NDRC unveils five new start-ups for Dublin-based accelerator
Health, machine learning, aquaculture and autotech companies included in latest cohort
Representatives from the newest round of start-ups backed by State-backed NDRC: (l-r) Ken Morgan of Spire; Peter Clifford, MEG; Conor Wilson, Sproose; Edel Churchill, MEG; Kate Dempsey, Aqua Licence; Kerrill Thornhill, MEG; and Pat McKenna, Sproose. Photograph: Shane O’Neill
The State-backed NDRC has unveiled the newest round of start-ups backed by its Dublin-based accelerator programme, with five companies getting €135,000 each.
The digital start-ups, which include health, machine learning, aquaculture and autotech companies, will now embark on a six-month acceleration programme based at NDRC’s Digital Exchange offices.
The €135,00 investment includes €100,000 in cash, with the remainder in supports.
Almost 300 businesses have been supported by NDRC, with 17 ventures receiving follow-on funding of more than €500,000 last year. Its portfolio includes Nuritas, SilverCloud Health, Newswhip, and Boxever.
“Bringing a start-up from an idea right through to being ready for investment is a challenging process,” said chief executive of NDRC Ben Hurley.

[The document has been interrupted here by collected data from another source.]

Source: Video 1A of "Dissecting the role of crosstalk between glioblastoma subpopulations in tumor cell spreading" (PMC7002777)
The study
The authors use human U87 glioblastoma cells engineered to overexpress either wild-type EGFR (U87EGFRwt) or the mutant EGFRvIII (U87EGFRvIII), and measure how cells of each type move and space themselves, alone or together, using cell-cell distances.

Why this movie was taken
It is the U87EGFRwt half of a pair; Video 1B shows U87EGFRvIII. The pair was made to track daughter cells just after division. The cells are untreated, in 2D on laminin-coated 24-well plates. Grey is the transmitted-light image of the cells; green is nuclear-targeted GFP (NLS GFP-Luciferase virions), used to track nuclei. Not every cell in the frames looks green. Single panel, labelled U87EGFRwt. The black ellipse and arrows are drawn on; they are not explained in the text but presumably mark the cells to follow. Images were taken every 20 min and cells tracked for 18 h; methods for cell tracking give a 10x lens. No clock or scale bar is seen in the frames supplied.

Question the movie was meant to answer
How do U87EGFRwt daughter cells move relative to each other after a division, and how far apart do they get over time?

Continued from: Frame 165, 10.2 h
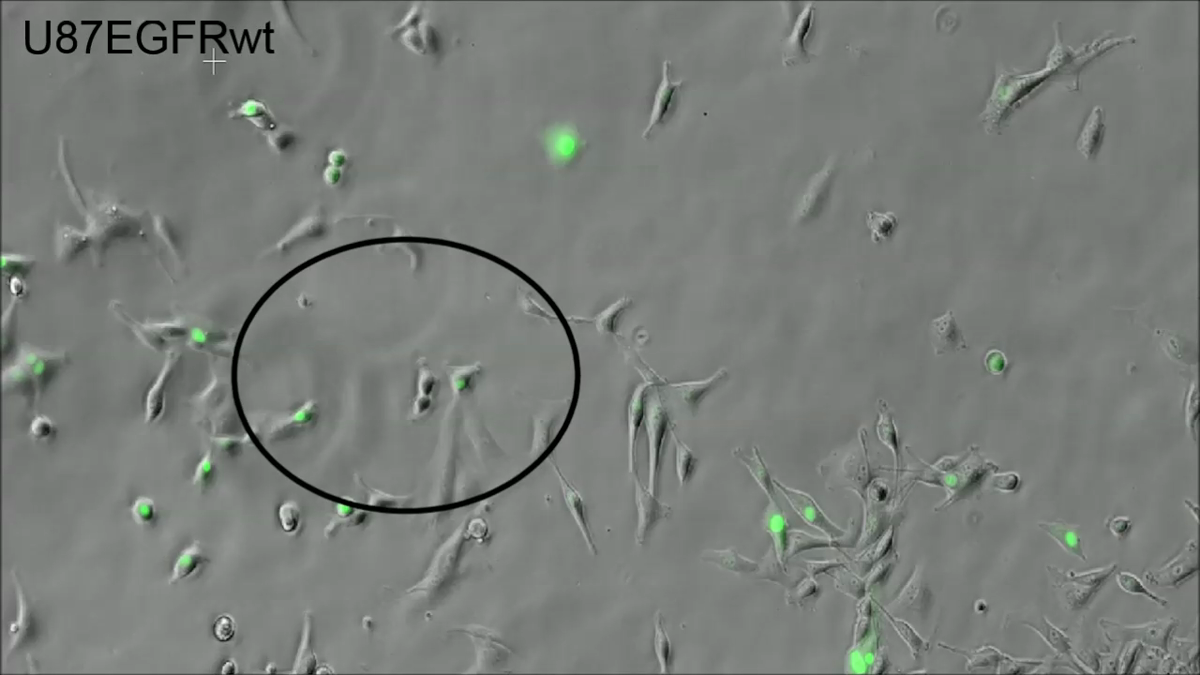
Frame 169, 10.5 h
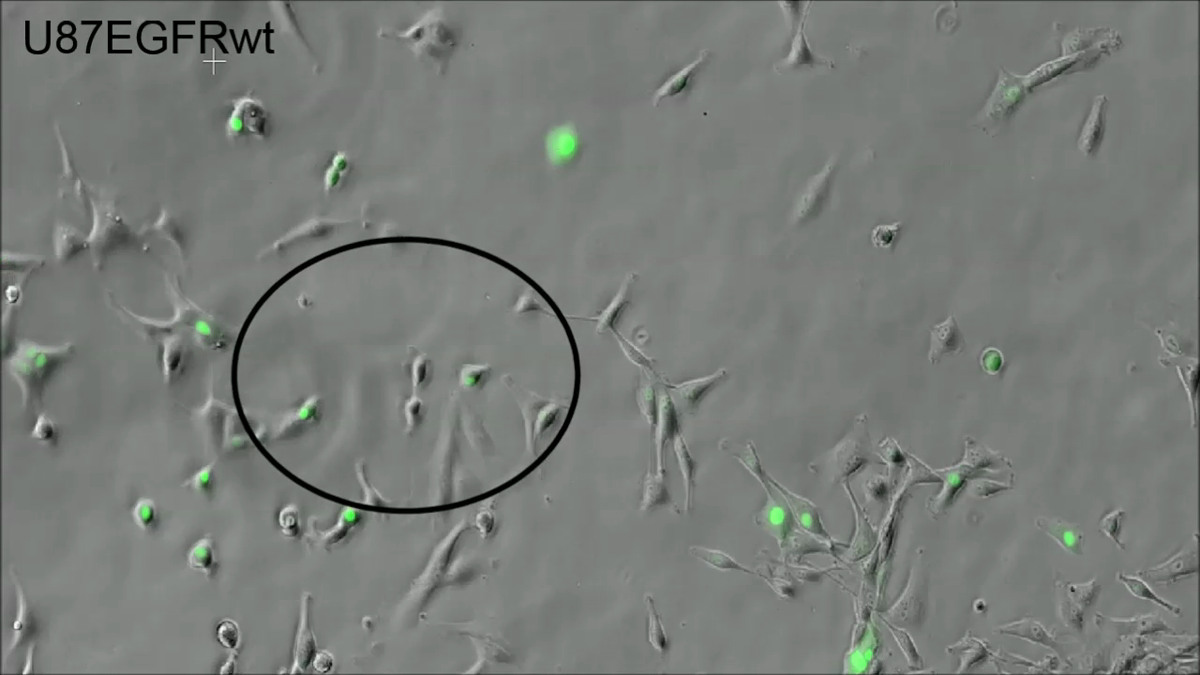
The tracked sisters are now pulling apart: their centres are about twice as far from each other as before, and the broad contact between them has narrowed to a thin strand. Both have tapered along the line joining them, so each is probably gaining traction on laminin in opposite directions, making this the first separation beyond what division itself gave them. The strand could be a stretched midbody bridge or a trailing process, and it shows that they have not clearly let go. Their GFP-positive neighbour has also edged away and become more compact. The unlabelled daughters below the ellipse are already farther apart, at roughly two and a half round-cell diameters, with no visible strand between them.

The GFP-positive daughters above the ellipse remain touching, but the lower one has grown a pointed end, an early sign of respreading. The round GFP-positive cell right of the ellipse still has diffuse signal and no furrow.

Beside the several-armed cell, the long spindle has shortened its process and drawn its body up against it, consistent with myosin-driven contraction pulling the cell toward an anchored front. The GFP-positive cell toward the lower left has rounded again, but its signal remains compact, which favours retraction over mitotic entry.

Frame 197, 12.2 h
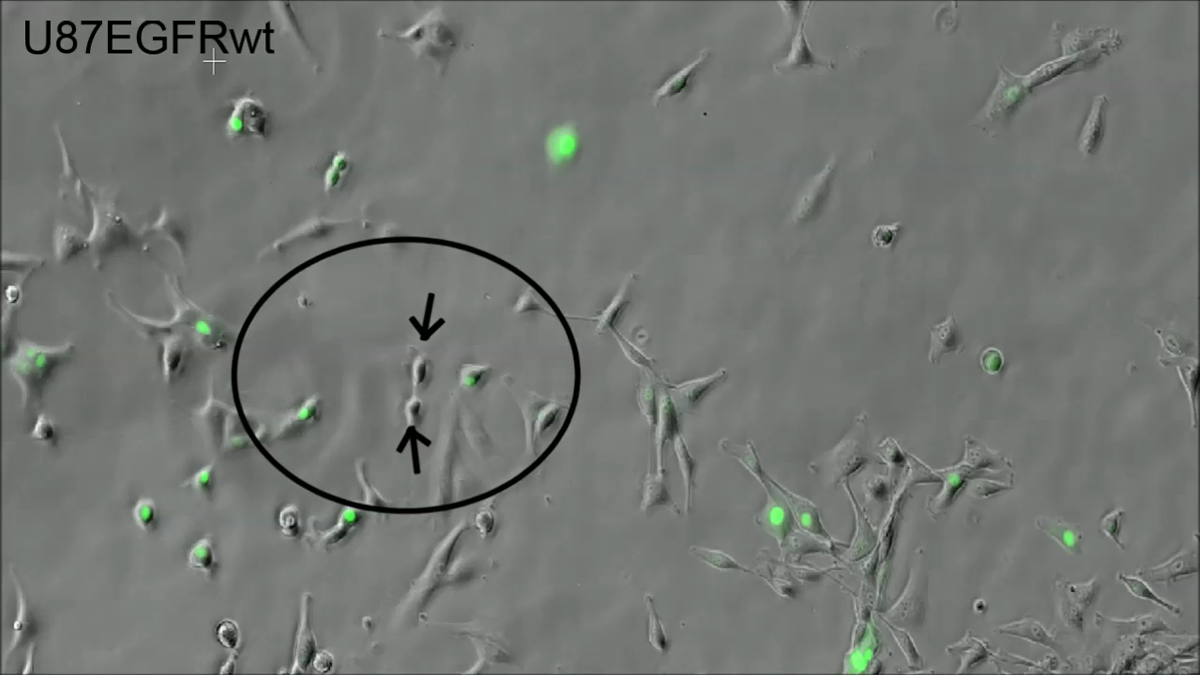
The cells did not visibly change over this interval. The sisters are still two tapered bodies joined by a thin strand, no farther apart than at 10.5 h, so they have neither completed their separation nor been drawn back together. The drawn arrows now point to one each, which supports treating these two as the daughters to follow.

The newly divided GFP-positive pair still touches, with its lower cell's pointed end unchanged, and the rounded GFP-positive cell toward the lower left remains single. Even the fine thread crossing the ellipse's right edge has not shifted, so this is most likely another held exposure. It cannot show whether the strand between the sisters is a tether that resists their pulling, a midbody bridge awaiting abscission or a trailing process about to retract. The next distinct exposure should help: recoil of the strand with further spacing would favour release, while re-approach would favour a tether still under tension.

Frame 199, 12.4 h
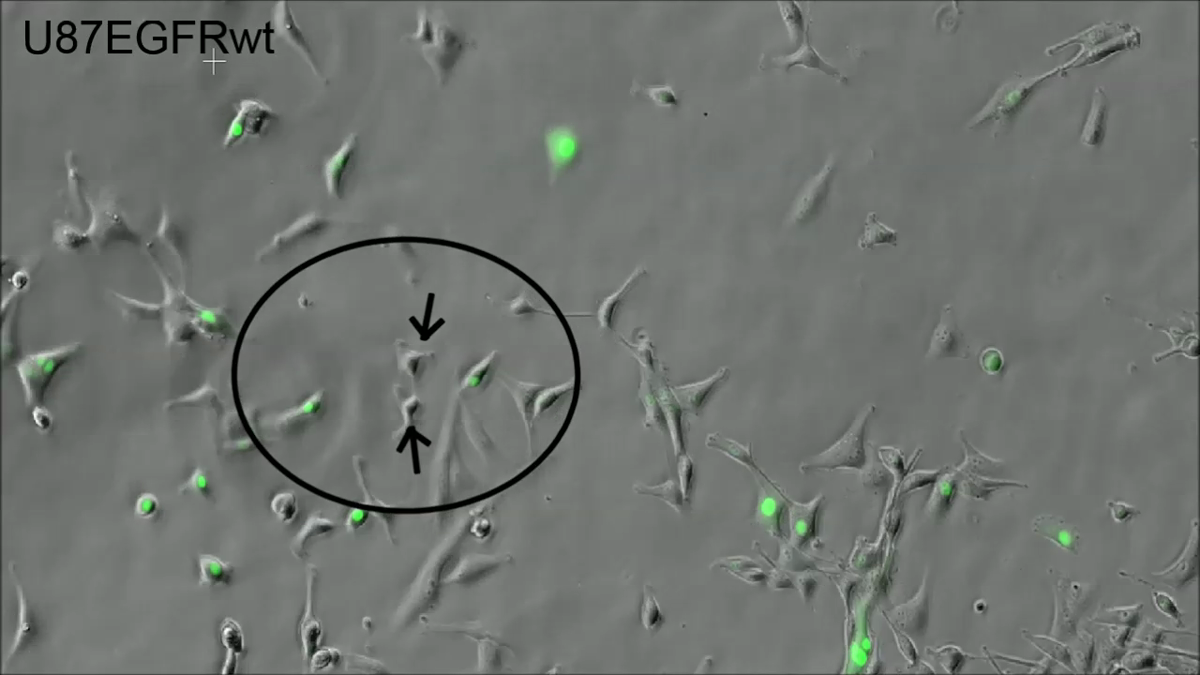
The tracked sisters have taken a firmer grip on the laminin but moved only slightly farther apart, their centres about 15% more widely spaced than at 12.2 h. The upper one has flattened into an angular cell with several short corners, and the lower one has put out a thin process to the side of the gap and another at its far end. The strand still joins them, now fainter and thinner, so they have not let go; it is probably being stretched rather than recoiling. Actin-driven spreading is outpacing net migration.

Their GFP-positive neighbour has lengthened into a spindle. The newly divided GFP-positive pair now looks like one tapered body, with the reporter elongated along it. The daughters may have respread closely overlapped, or the furrow may have regressed to leave one binucleate cell.

The unlabelled daughters below the ellipse are now about three round-cell diameters apart. Right of the ellipse, the curved spindle keeps its taut thread to the small cell inside the ellipse and still reaches its cluster through a thin process. The round GFP-positive cell farther out stays diffuse and undivided for a third distinct exposure, so its mitosis is probably delayed compared with the oval cell's.

Toward the lower left, the rounded GFP-positive cells stay single with compact nuclear signal, arguing against mitosis there.

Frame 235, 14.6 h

“With our proven expertise and focus, NDRC is here to help with that progression. A good mix of entrepreneurs in this spring programme will lend itself to an interesting dynamic, with these businesses already showing some progress with their propositions.
“Some are already revenue generating, with enhanced customer discovery already well underway among the founders but the challenge of securing seed investment remains due to changes in the funding ecosystem.”
The five new companies include healthcare focused MEG, which creates mobile first, paperless tools to help improve the quality of healthcare; Sproose, which offers companies a suite of services to businesses such as laundry, bike repair, couriers, dentistry; vehicle incident management company Spire; Aqualicense , which improves wait times for organisations seeking aquaculture licenses; and Machine Learning Programs, which predicts the likelihood of people making claims, using machine learning and statistical models.